The second offence may have taken place years later, or happened in a different market, or occurred on a much-reduced scale – or even been of an entirely different nature to the first offence. Regardless, regulators now seem to be taking a much tougher stance. We’ve seen recently a number of major financial institutions bear the brunt of this.

There is an argument, therefore, that cooperating with regulators when subject to a DPA doesn’t get you as far as it used to. On top of that, regulators are also raising the bar when it comes to cooperation requirements. The US Department of Justice announced late last year that corporations would only get credit for cooperating with the government if they disclosed evidence of “all individuals involved in or responsible for the conduct under investigation” rather than just those who were “substantially involved” in that conduct.

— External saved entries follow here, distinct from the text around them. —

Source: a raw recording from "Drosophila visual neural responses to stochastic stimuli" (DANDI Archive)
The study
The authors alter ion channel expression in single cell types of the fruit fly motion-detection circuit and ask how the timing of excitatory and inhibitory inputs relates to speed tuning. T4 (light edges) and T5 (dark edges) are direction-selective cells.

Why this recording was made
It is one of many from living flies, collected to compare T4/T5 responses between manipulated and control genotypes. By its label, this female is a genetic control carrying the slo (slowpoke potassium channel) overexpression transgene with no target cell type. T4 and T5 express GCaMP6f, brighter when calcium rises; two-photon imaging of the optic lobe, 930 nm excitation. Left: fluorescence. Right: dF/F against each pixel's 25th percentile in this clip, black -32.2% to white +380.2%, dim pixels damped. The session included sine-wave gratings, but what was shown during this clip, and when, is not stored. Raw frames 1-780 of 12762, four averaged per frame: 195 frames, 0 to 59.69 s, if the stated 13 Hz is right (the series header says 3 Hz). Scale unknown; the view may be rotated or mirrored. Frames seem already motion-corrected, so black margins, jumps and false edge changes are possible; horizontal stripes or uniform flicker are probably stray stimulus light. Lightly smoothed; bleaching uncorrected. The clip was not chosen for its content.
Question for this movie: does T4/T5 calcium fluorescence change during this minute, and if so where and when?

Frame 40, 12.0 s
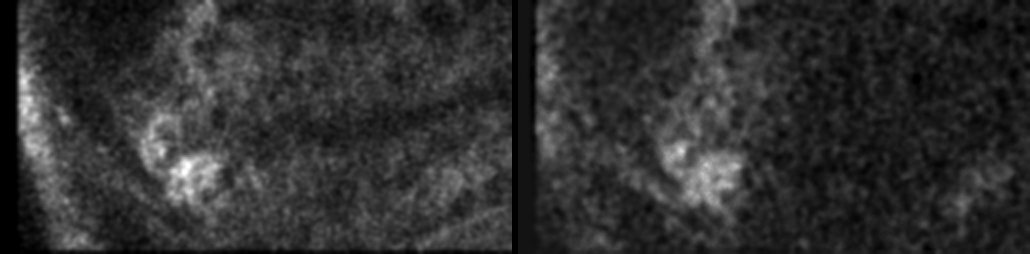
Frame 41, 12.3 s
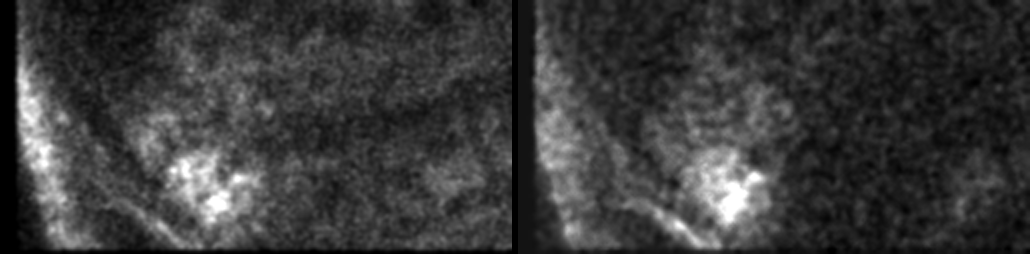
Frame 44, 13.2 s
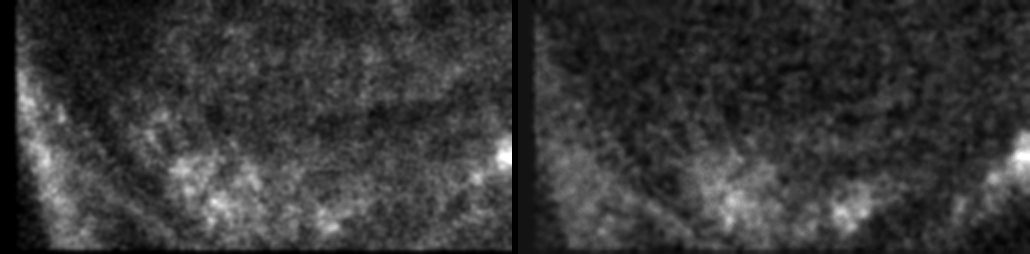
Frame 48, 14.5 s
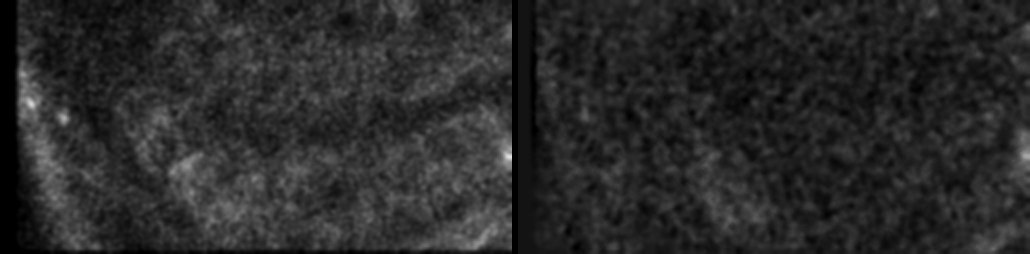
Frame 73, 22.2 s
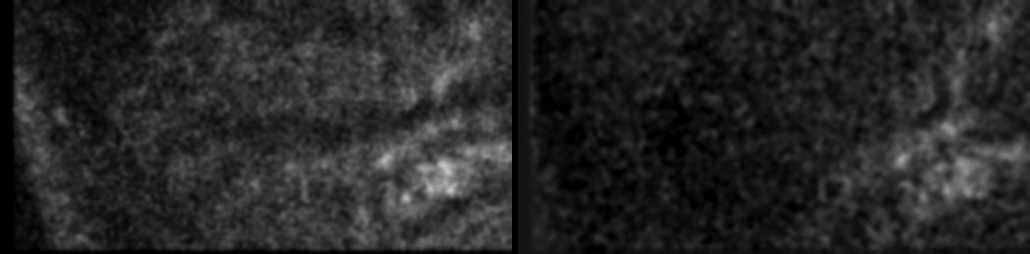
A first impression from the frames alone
Far-end arbors start responding about every 12 s, roughly twice per background-light cycle. Seen: new far-end activity begins near 8.9, 21.5, 32.9, 45.2 and 57.5 s, at intervals of about 11.4 to 12.6 s on the 13 Hz time base. The background alternately rises (from about 9, 32 and 57 s) and falls (from about 20 and 45 s), so a full cycle takes about 24 s. The arbors beside the strip do not follow this rhythm: they are mostly raised in the darker phases and quiet late in the bright ones. Inference: the far end may respond at both brightening and dimming, as a mixed T4 (light edge) and T5 (dark edge) population would, and the rhythm may reveal the missing stimulus schedule. The extra event at 36.6 s does not fit, and five onsets are few.

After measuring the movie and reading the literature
Fly motion cells answer each slow light change
Motion-detecting neurons in a fly's brain became active around each of five slow brightenings or dimmings of stray light in one minute, and other flies did so at the same clock times, so the rhythm most likely comes from the screen, although what it showed is not recorded.

T4 and T5 cells report moving light and dark edges, and their terminals form a map of visual space. The first reader saw the far end of both bands respond about every 12 s, twice per cycle of a slow background light.

What speaks against it comes first. Far-end onsets alone are not significantly locked to background change (p 0.19) or to other flies' onset times (p 0.10). Seven far-end onsets are detected, and the supposed exception at 36.6 s is among the most robust. A 12 s interval appears only if two of the seven are set aside.

What holds is that the five listed onsets exist and each is near the start of a background rise or fall. Across the whole field the pattern is strong: 62 to 297 block onsets at each of five transitions, and 0 to 2 in each of five quiet intervals. It is not stray light, since responses are several times larger, occur when background falls, and are shaped like neurites.

The claimed contrast with the arbors beside the strip is wrong. They begin at 11.7, 24.0, 33.9 and 46.5 s, 1 to 3 s after the far end in four of five transitions, and decay slowly. Together with the middle they are the better locked part.

Onset timing is shared among five usable flies of four labels, including the three genetic controls alone. So the population rhythm belongs to a shared stimulus schedule, not to one fly or genotype. Brightness ramps last 4-6 s, and activity travels strongly along the bands in 13 of 25 fly-transitions. Moving edges would give both, but this is inference; travel is clear in two of five transitions in the main movie and absent in one fly.

The reader's T4-plus-T5 idea is plausible and untested. In four of five flies the pattern for a brightening resembles that for the following dimming more than that for the next brightening, as expected if both sweeps share a direction and terminals are grouped by direction. Blocks mix terminals, so cell type cannot be assigned.

The source paper could not be opened. The nearest paper that was opened starts T4/T5 recordings with ON and OFF edges in four directions. What is left as new is an approximate schedule for this minute, not a biological result. Frame averaging and excerpting could not create the delays, but they leave only five transitions to judge.

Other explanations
1. Whole-field steps or flicker. For: responses to both rises and falls. Against: ramps of 4-6 s, and strong travel in 13 of 25 fly-transitions; the other 12 do not count against it. About 13%.

2. Moving gratings or another pattern with a separate background change. For: the session label names sine-wave gratings. Against: almost no onsets in quiet intervals in the main movie (0-2 blocks each), though fluorescence stays raised near the strip at 28-32 s. About 12%.

3. Spontaneous rhythm. For: the far end alone is not significantly synchronous with other flies (p 0.10). Against for the population: 0 of 5000 shuffles. About 2% for the population; up to 10% as a contributor to individual far-end events such as 36.6 s.

4. Stray light alone. For: rises begin together at 8.9, 32.9, 57.5 s. Against: far end also rises when background falls, in neurite shapes, several times larger. About 1%.

5. Motion or registration. For: left margin shifts near 45 and 57 s; the image is offset by 2.2-2.4 px at 8.9, 12.0 and 45.8 s. Against: SD only 0.6-0.8 px in the 2x image; bright patches with unchanged neighbours. About 2%.

6. Single terminals answering both polarities. For: 93 of 226 far-end blocks responded to a rise and a fall, 83 expected if independent. Against: blocks hold several terminals. Cannot be separated here.

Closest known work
PMC13211874 (opened at passages): nearest. T4/T5 recordings 'always started' with ON and OFF edges moving in four directions at 20 deg/s, to select terminals. Same: session start, both polarities, T4/T5 calcium imaging. Differs: another laboratory, known stimulus, no 12 s schedule.

PMC8769539 (opened at passages): GCaMP6f in T4/T5 terminals, ON and OFF edges, retinotopic organisation stated. Differs: stimulus known, tuning measured.

PMC7069908 (opened at passages): review; T4 for brightness increments, T5 for decrements, both in shared layers by direction. Differs: no such recording.

PMC5047565 (opened at passages): regional maps of T4/T5 terminals for grating direction. Differs: no edges or polarity.

PMC5582866 (not opened; abstract): T4 ON, T5 OFF, four subtypes each.

Left as new: only an approximate reconstruction of the first-minute background schedule of these files. No new biology.

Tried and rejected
- Far-end locking: p 0.19 to background change, p 0.10 to four other flies. The circular null is coarse because the stimulus is nearly periodic and there are only five transitions.
- The 36-39 s cluster: my first version said four other flies show it. Recounted: 38 block onsets in the main movie, 14 in rec_15983037, 15 in rec_15982361, 2 in rec_15982185, 0 in rec_15982833. So 2 of 4 usable flies, and modestly; 195 in rec_15982697 are unreliable because of frame shifts.
- My first version said activity travels at each transition and that three other flies had different genotypes. Corrected: clear far-to-near travel in 2 of 5 transitions; five usable flies carry four labels.
- Wave direction at rise 1 and fall 1 differs between flies, and rec_15982361 shows no strong travel.
- Rise/next-fall map similarity fails in rec_15982361 (0.05, against 0.32 for same polarity).
- Background course correlates only 0.32-0.82 between dark regions of the five flies; several of these regions contain neural light.
- rec_15983037 has a brief drop that creates a false onset cluster at about 6.5 s (106 onsets in a quiet interval); it was kept in.
- First motion script failed, rerun.

Processing: averaging four frames limits timing to 0.31 s and cannot create 1-3 s delays. Each pixel's 25th-percentile baseline affects amplitude, not onset order, but may weaken near-strip amplitudes because that area stays bright for long. 90-580 left-panel pixels are clipped in the bright frames checked, so peaks are lower bounds. The single plane mixes overlapping terminals. The 60 s excerpt gives only five transitions, too few to establish a period.

Individuals increasingly in the firing line 

The DoJ says this approach allows it to conduct its own investigations and evaluate the culpability of all individuals involved. This emphasis on individual accountability is part of an increasing focus on prosecuting corporate executives for financial crimes. Historically, such individuals were often shielded by the financial institution they belonged to – not anymore. Regulators are increasingly looking to prosecute not only the individuals directly responsible for the conduct, but those further up the chain of command, with the threat of fines or even jail time if offences are proven.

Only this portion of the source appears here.